Anche nel mondo contemporaneo vi sono poteri politici sacralizzati.
Siamo europei: anche nelle nostre società è così. La massima sacralizzazione
del potere politico si riscontra, nelle società europee, quelle del nostro
continente e quelle di colonizzazione europee, nella nostra Chiesa. Essa sotto
molti aspetti è ancora organizzata come un impero religioso, quindi come uno
stato, e ne possiede anche un simulacro qui da noi in città, nel quartiere
romano di Borgo. Lo definisce stato in modo non del
tutto conforme al Trattato che nel 1929 il papato romano,
regnante Achille Ratti - Pio 11°, concluse “ In nome della Santissima
Trinità”, come è scritto nel preambolo di quell’accordo internazionale,
con il Regno d’Italia, rappresentato nell’occasione del Duce del
Fascismo, Benito Mussolini. Infatti in quel Trattato si
legge che “è istituita la Città del Vaticano”, e mai si parla di
tale entità politica come di uno stato. Ma anche negli stati
dell’Unione Europea, benché basata sul principio della laicità delle
istituzioni pubbliche, si avvertono vari livelli di sacralizzazione del
potere politico. Una ripresa di sacralizzazione politica si avverte negli stati
dell’Europa orientale che all’inizio degli anni ’90 uscirono dal dominio dei
regimi comunisti. A livello simbolico, il mantenere il Crocifisso negli spazi
pubblici è una manifestazione di sacralizzazione delle
istituzioni pubbliche, anche se ora se ne propongono altre giustificazioni, in
genere poco convincenti dove vige il principio supremo della laicità
dello Stato.
Il principio giuridico, e addirittura costituzionale,
della laicità dello Stato significa prendere atto che non vi è
potere politico che possa arrogarsi di governare “per grazia di Dio,
sottraendosi così al giudizio collettivo e alla possibilità di essere cambiato.

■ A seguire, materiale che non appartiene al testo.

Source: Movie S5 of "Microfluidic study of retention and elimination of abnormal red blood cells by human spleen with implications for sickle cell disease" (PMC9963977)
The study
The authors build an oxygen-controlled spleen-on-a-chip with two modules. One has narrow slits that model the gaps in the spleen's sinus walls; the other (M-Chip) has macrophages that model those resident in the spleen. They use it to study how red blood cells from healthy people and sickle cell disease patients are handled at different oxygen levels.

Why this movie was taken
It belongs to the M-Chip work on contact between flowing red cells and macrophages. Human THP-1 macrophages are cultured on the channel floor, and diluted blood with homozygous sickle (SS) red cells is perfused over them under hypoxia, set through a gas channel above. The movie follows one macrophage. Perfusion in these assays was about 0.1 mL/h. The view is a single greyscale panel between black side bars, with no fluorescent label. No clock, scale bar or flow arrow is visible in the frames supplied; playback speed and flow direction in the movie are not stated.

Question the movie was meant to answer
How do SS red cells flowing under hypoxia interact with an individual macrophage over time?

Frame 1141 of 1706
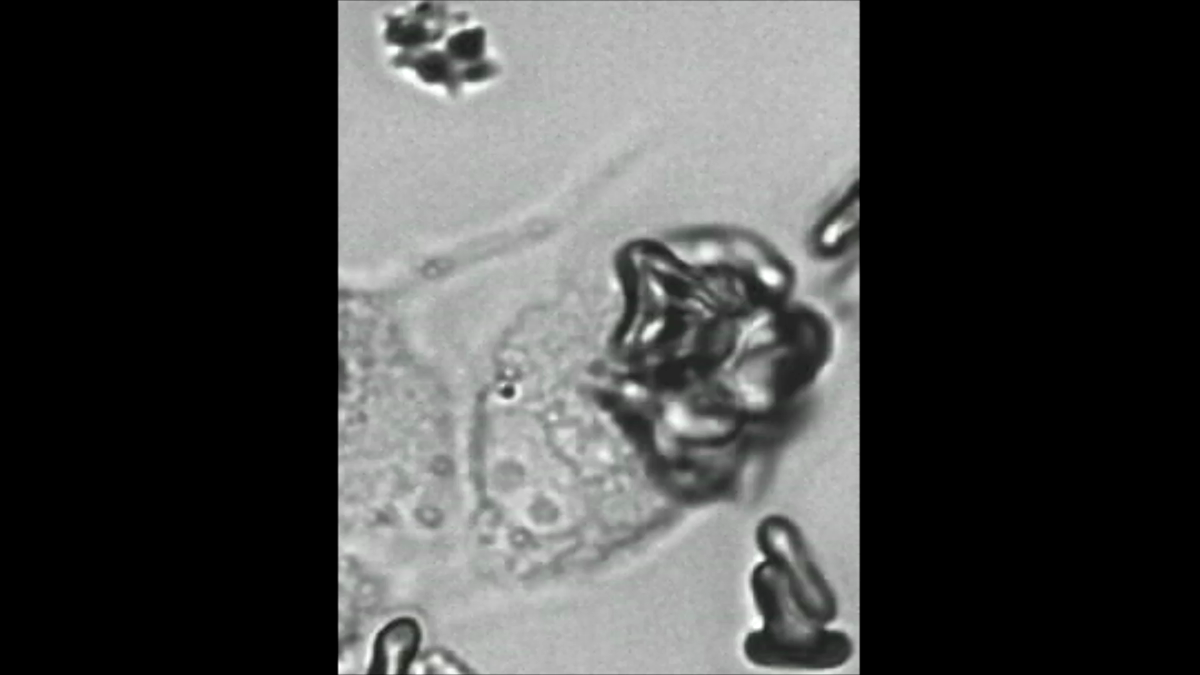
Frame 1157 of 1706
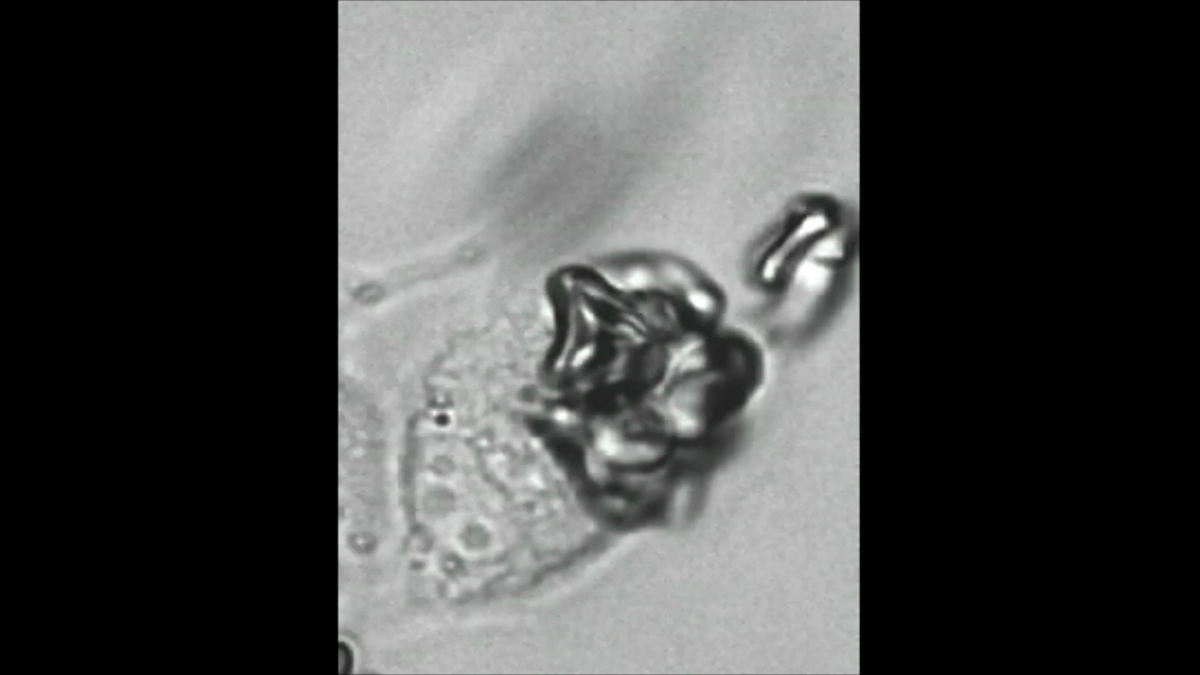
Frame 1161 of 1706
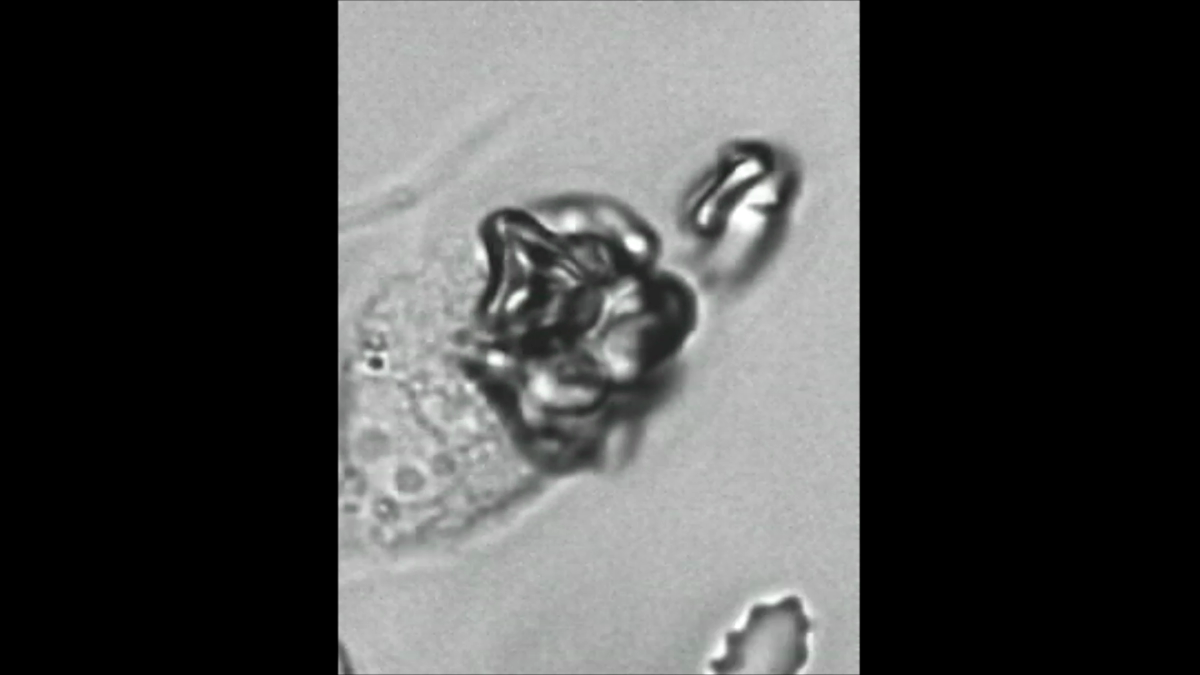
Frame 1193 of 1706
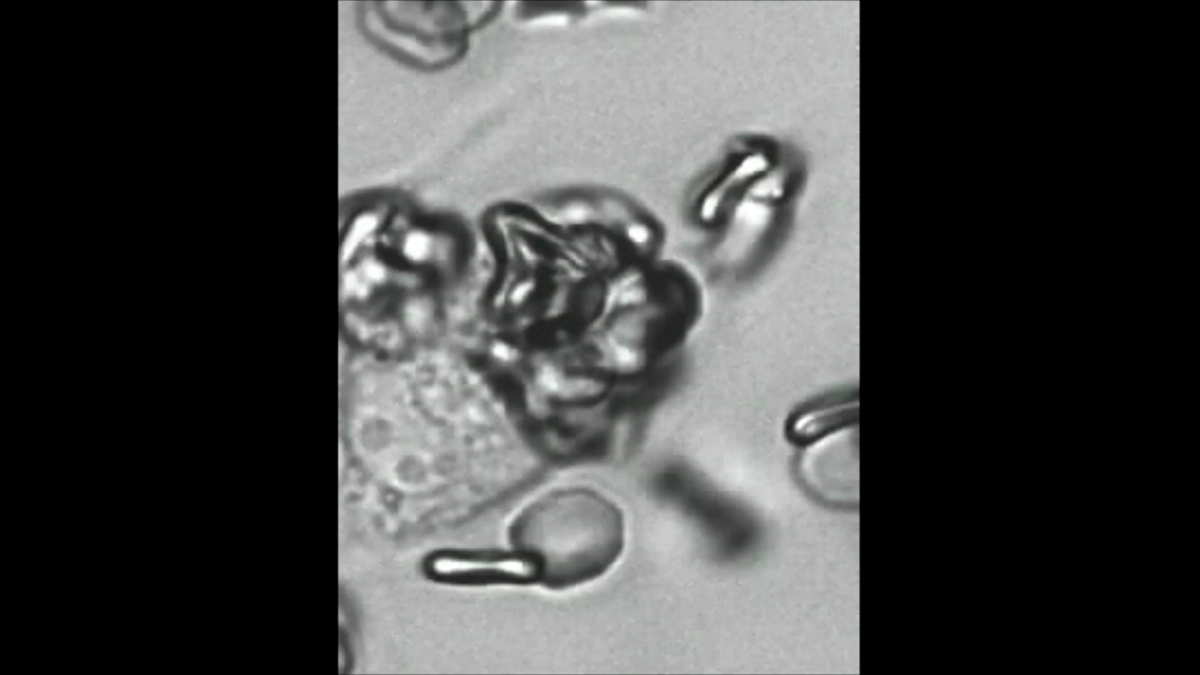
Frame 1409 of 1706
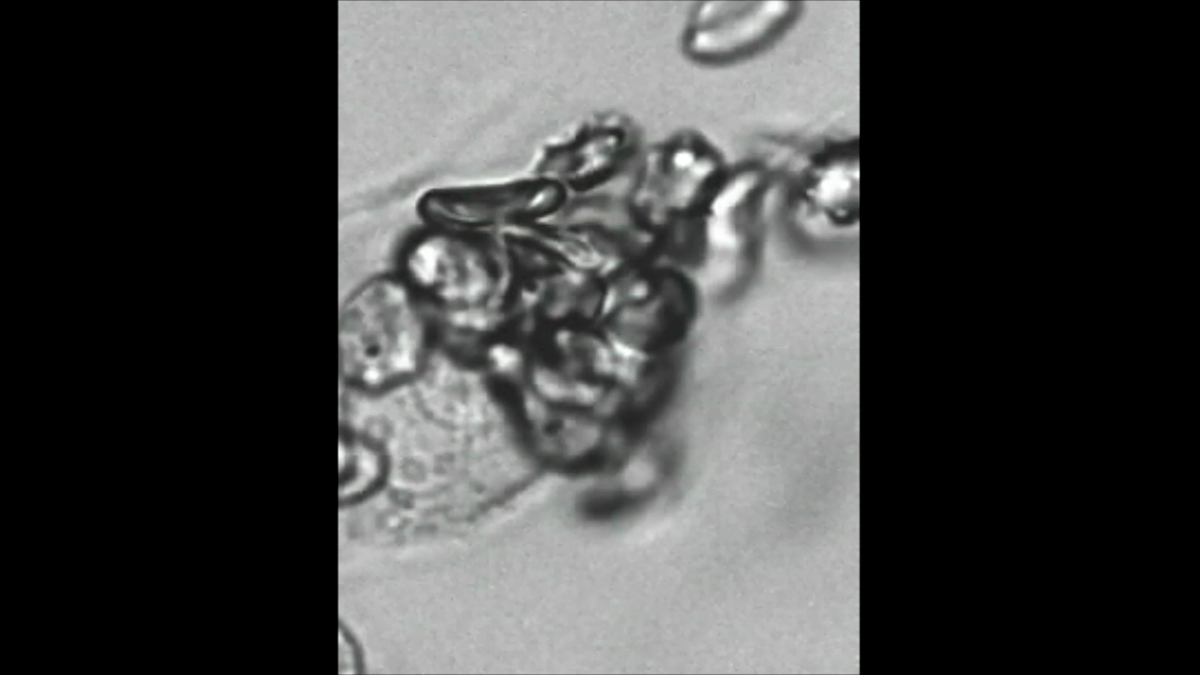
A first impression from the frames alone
A captured outlier moves against the stream and closes the gap to the cluster. Seen: at frame 1266 a clear gap separates the folded outlier from the cluster. At 1315 its near end touches the cluster and its pale partner has also moved slightly inward, while the cluster's outer knob has not moved, so this is no view shift. Free cells travel from the nuclear end toward this side, so the outlier's near end moved upstream. The notes favour a push by the cell arriving beyond it, but an arrival carried downstream does not obviously push upstream. Inference: the outlier may pivot on an attached foot, recoil on a stretched membrane tether, or be pulled by a contracting macrophage process. Active pulling would mean the macrophage gathers cells beyond its body.

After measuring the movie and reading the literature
Hanging blood cells jolted as another sticks
In one event, a pair of sickle red cells hanging just downstream of a macrophage-bound clump was shifted sideways and slightly back into the clump within about a second, as another red cell arrived and stuck to its outer side, which fits a passive mechanical jolt better than the macrophage reeling the cells in, although the cause was not tested.

Two tests needed to settle the cause could not be run: showing that contact came before motion, because only every third frame is available, and seeing any strand or contractile process, because nothing is labelled. A third test, asking whether contact alone moves the pair, was run and went partly against a simple push.

Sickle red cells collect on the downstream side of this macrophage, and from about frame 1006 a folded cell and a paler partner hang just beyond the cluster. The first reader saw the pair close its gap and asked whether the macrophage was drawing it in against the stream.

The movement is real, and it is one event in one cell. Spots on the pair shift by 47, 40 and 28 px (roughly 2-3.4 um) between frames 1294 and 1306, while the cluster moves about 2 px. The pair then stays still. Before this it had fluttered and drifted inward by only a few pixels.

The field just outside the pair is empty in 6 of 6 sampled frames through 1294. At 1297 a red cell lies against the outer flank and the first displacement appears in that same frame. That cell stays, with a strand to the pair clear later. Yet brushing by cells that did not stick produced a large shift in 0 of 3 episodes before the jump and 0 of 3 after it, and a sickled cell resting on the seated pair also caused none by eye. So the link is to one sticking arrival, not to contact in general, and recoil of a hidden strand remains a serious rival.

The upstream puzzle is softer than it seemed. Published arrows put bulk flow up and right, and the move is about equally upstream and cross-stream to it. One weakly tracked doublet suggests steeper local flow, which would make the move mainly sideways. The outer end moved most, suggesting tipping, but a rigid in-plane pivot does not fit.

Active pulling has no direct support: no process reaches the pair in flattened medians. It is not excluded.

Four other macrophage movies contain no comparable arrival and do not test it. Fig. 3B prints the separated and joined states without comment, and the text describes clustering on attached cells. A companion paper describes aggregates capturing or slowing passing cells. What is left as new is one small mechanical instance within that known clustering.

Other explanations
1. Recoil of a stretched strand, or loss of one of two attachments, possibly triggered by the newcomer: about 25%. For: brushing alone did not move the pair far (0 of 3), so something more than a knock may be needed; the small inward step at 1219-1225 came after the doublet left; strands are visible later. Against: no strand to the cluster is seen before 1297. Test needed: membrane dye at full frame rate; not possible here.
2. Active pull by a macrophage process: about 6%. For: the gap closes toward the cluster; the pair had already drifted slowly inward by several px before the jump; in S10 a macrophage takes in a cell first held at a distance. Against: no process seen reaching the pair, onset coincides with the newcomer, motion stops after the jump. The inferred peak near 4 um/s seems fast for retraction, but the speed paper recalled could not be opened, so this is a lead only. Test needed: F-actin label or inhibitor.
3. Local flow reversal: about 3%. Not measured; the automated flow map failed. By eye neighbouring cells keep going up-right.
4. Stage or focus change: about 1%; cluster moved about 2 px.

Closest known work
PMC9963977 (source, opened): same movie; clustering of sickle cells on already attached cells and, in Fig. 3B, the before and after states. Differs: no account of an attached pair being displaced.
PMC10752522 (opened, passages) is the nearest other paper: sickle-cell aggregates on macrophages capture or slow flowing cells ('cluster' and 'transitive' filtration), velocity around macrophages about 150 um/s. Left as new: one instance of a held pair shifting back into the cluster as another cell sticks to it.
PMC8228733 (opened, passages): adhered red cells form tethers in shear; no macrophage or collision.
PMC3791455 (abstract only): macrophage filopodia hook surface-bound bacteria; different target, no flow-borne newcomer.
Kress 2007 filopodia pulling (recalled, not openable): a lead only.

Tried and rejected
Fixed-template tracking through the jump: scores 0.6-0.7, wrong matches; replaced by spot centroids. Automated free-cell flow map: 38 links, mostly wrong. Hand-seeded free-cell tracks: only the slow floor cell reliable (0.79-0.92); disc tracks failed and the doublet scored 0.53. Rigid rotation fit: poor. Search for a macrophage process in flattened medians: none before the jump, while the upper-left process was visible by the same method. Contact-versus-shift control: usable before the jump (3 episodes), largely unusable after 1318. My earlier claim that any collision explains the jump was narrowed after this.

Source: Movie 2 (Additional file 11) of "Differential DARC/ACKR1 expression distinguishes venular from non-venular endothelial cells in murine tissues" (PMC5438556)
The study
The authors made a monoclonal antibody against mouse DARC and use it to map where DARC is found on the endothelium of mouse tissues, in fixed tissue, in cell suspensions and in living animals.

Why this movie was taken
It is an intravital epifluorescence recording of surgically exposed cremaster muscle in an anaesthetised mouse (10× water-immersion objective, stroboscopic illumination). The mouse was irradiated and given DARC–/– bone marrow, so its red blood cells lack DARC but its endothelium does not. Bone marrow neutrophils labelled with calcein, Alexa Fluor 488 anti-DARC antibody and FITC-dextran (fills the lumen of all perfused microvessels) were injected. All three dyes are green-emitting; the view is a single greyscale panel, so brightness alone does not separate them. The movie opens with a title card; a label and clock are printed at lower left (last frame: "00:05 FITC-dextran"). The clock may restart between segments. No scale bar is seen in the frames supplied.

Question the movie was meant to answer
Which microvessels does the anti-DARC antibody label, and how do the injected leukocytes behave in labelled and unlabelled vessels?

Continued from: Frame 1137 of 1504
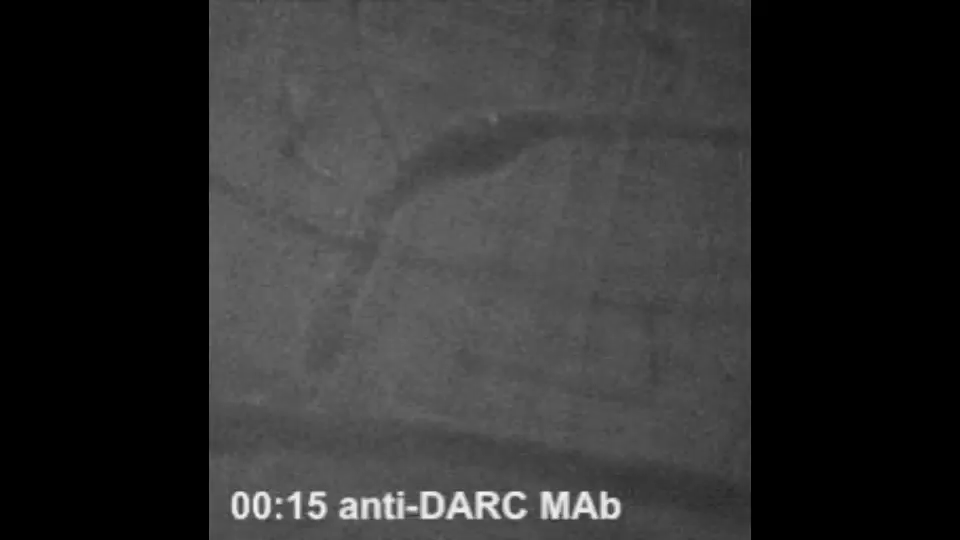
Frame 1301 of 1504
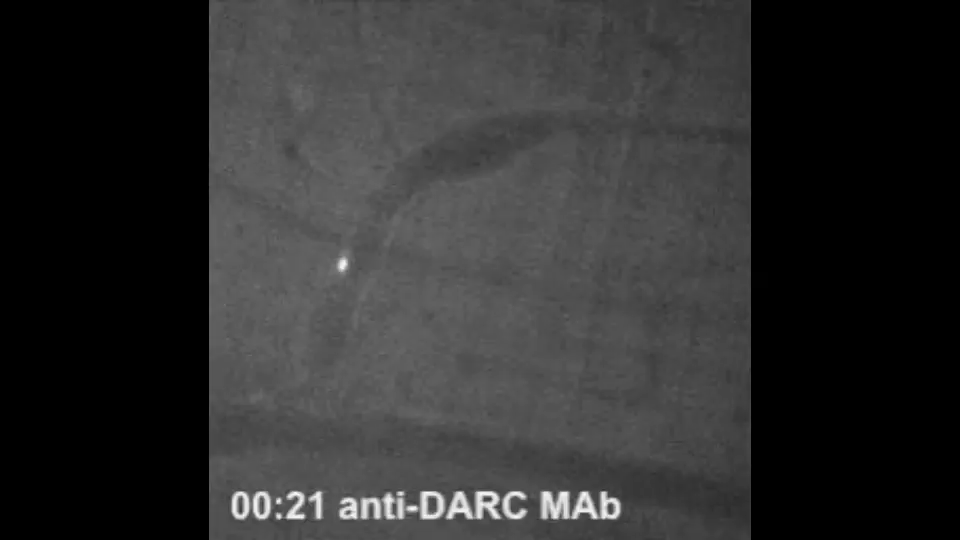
One neutrophil completes its roll through the venule, changing pace with the vessel's width. The cell that crept along the bulge speeds up about eightfold just after 16 seconds where the bulge narrows, passes the tributary's mouth at 17 seconds, and follows the outer wall past the crossing. In the wider lower limb it slows again, to about a quarter of that pace by 20 to 21 seconds, and is last seen near the outlet. Shear probably rises in the narrow stretch and falls in the wide ones, so selectin bonds break sooner and then last longer, although blurring suggests that travel into depth also matters.

Other cells do not bind. Near 21 seconds bright neutrophils sweep through the bend; the one beside the crossing at the end had been at the bulge's upstream end only about a third of a second earlier. The narrow crossing vessel shows neutrophils at 17 and 19 seconds, each in one view. Blurred bodies in the larger vessel near 19 and 20 seconds cannot be joined into one slow cell.

The anti-DARC lines stay on both walls of the lower limb without growing, while the crossing vessel has none. That contrast supports selective venular binding, though no control antibody is shown.

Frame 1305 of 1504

Esso è fondamentale per lo sviluppo dei processi democratici. E’ chiaro che non
è in questione la nostra religione, ma la sua strumentalizzazione
politica, per la sacralizzazione del potere politico.
Storicamente il processo di desacralizzazione del
potere politico iniziò con il finire dell’era storia che definiamo Medioevo europeo,
nel Quattrocento. Esso fu innescato da sviluppi dell’economia che andarono di
pari passo a quelli delle scienze. Nelle città si aprirono nuovi spazi di
libertà per aumentare il benessere privato e collettivo, le relazioni
commerciali si intensificarono, si scoprirono nuove terre, che apparivano come
nuovi mondi. Lo sviluppo delle scienze, nelle università europee
cominciò a rendere un’immagine più realistica del cosmo e dei fatti naturali.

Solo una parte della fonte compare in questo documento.